[Bug 10467] Making Microsoft .NET 2.0 to work in wine, based on example app FastMD5 1.4 for NET 2.0

wine-bugs at winehq.org wine-bugs at winehq.org
Sun Nov 18 16:23:56 CST 2007


http://bugs.winehq.org/show_bug.cgi?id=10467





--- Comment #10 from Anastasius Focht <focht at gmx.net>  2007-11-18 16:23:55 ---
Hello,

--- quote ---
I'm not sure why you quoting something that's available by scrolling up.
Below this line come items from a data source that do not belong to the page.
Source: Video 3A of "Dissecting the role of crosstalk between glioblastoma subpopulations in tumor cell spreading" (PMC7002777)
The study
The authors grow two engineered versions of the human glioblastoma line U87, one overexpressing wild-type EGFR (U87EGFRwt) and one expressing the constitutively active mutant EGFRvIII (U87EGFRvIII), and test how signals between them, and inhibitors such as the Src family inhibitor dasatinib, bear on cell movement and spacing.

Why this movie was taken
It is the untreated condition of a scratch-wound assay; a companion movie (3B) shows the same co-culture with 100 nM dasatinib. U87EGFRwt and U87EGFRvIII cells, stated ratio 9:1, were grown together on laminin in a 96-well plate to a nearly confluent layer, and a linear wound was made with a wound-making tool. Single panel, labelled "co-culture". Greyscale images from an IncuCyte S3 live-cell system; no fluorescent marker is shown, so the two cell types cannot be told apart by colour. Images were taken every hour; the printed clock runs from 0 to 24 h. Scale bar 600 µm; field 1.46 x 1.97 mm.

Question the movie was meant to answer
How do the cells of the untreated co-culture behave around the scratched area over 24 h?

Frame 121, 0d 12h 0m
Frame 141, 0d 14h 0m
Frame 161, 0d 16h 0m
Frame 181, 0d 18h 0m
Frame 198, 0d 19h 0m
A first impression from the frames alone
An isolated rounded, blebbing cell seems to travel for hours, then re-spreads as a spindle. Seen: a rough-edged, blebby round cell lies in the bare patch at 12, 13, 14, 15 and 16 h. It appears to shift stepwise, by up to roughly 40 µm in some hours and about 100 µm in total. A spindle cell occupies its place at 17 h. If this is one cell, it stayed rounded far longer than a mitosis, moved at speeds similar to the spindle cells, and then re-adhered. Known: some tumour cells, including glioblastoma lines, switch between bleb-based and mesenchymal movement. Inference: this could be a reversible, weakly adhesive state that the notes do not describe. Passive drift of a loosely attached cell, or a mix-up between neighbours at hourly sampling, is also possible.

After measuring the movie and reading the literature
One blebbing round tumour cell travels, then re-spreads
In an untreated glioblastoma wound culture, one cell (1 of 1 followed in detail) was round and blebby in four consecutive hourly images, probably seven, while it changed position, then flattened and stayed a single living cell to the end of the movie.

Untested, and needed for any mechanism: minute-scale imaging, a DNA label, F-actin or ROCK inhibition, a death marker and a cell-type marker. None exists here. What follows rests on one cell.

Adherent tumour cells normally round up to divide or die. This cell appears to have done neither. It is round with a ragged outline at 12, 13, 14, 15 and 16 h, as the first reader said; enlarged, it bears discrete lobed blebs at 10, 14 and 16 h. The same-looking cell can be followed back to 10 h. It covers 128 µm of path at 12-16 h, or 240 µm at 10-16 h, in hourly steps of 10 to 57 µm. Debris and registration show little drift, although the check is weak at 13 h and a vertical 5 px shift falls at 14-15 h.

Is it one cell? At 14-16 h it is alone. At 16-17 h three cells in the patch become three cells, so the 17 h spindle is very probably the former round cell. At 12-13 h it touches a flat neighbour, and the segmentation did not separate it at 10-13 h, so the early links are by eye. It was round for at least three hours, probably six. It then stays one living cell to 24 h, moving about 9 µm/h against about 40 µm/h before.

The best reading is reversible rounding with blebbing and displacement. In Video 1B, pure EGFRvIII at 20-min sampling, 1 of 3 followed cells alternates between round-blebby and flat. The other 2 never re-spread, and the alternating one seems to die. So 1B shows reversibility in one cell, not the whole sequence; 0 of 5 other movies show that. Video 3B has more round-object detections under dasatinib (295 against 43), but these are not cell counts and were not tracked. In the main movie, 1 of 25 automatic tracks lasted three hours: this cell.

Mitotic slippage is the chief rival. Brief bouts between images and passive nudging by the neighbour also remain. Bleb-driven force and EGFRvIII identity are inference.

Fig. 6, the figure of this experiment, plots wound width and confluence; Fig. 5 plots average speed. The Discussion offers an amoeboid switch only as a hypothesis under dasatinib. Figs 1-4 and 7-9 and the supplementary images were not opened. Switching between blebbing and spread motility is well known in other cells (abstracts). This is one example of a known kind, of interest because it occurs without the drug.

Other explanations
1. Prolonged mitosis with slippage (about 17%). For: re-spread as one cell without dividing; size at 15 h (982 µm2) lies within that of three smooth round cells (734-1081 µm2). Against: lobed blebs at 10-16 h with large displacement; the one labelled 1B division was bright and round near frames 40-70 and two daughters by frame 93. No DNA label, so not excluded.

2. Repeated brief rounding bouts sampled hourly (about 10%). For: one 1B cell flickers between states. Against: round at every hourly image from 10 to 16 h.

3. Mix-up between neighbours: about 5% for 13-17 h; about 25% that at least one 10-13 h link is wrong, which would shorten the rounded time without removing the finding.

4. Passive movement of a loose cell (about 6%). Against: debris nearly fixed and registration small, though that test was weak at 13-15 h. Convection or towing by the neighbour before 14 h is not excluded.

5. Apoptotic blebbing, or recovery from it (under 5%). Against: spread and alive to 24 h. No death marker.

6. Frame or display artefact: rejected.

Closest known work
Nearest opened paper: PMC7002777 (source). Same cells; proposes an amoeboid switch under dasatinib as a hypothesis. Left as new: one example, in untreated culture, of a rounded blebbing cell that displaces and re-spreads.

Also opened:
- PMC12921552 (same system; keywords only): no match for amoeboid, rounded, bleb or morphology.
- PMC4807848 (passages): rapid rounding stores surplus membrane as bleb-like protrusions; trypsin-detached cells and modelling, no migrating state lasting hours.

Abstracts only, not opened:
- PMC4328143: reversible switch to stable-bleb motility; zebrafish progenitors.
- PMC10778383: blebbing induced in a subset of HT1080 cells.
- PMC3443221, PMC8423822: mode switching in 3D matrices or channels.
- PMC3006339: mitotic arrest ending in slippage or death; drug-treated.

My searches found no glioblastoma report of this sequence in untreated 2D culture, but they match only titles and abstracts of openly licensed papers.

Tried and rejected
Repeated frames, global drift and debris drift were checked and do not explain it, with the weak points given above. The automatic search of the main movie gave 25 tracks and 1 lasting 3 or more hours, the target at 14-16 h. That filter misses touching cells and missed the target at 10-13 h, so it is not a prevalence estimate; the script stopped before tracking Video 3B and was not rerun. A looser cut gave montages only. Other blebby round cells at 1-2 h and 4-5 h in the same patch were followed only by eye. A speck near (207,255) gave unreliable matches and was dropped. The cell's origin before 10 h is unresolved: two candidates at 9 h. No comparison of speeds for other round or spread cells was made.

But
just in case you need it, you can find it blow.
--- quote ---

I quote the way I like it.
Sometimes its better to respond/comment to _specific_ parts of posts than to
quote everything or nothing.

--- quote ---
You didn't read it right. And you did not search the commit log for _WHY_ Wine
does not use guard page. You really should and also look at all the mentioned
bugs.
--- quote ---

Well I searched and found this last commit:

http://www.winehq.org/pipermail/wine-cvs/2005-December/019888.html

"ntdll: Don't use a real guard page at the bottom of the stack.
A no-access page is enough, we can't properly raise an overflow
exception anyway."

But I didn't found a discussion related to that message that explains "is
enough" and "can't properly raise stack overflow exception".

--- quote MSDN ---
If a thread in an application causes an EXCEPTION_STACK_OVERFLOW exception, the
thread has left its stack in a damaged state.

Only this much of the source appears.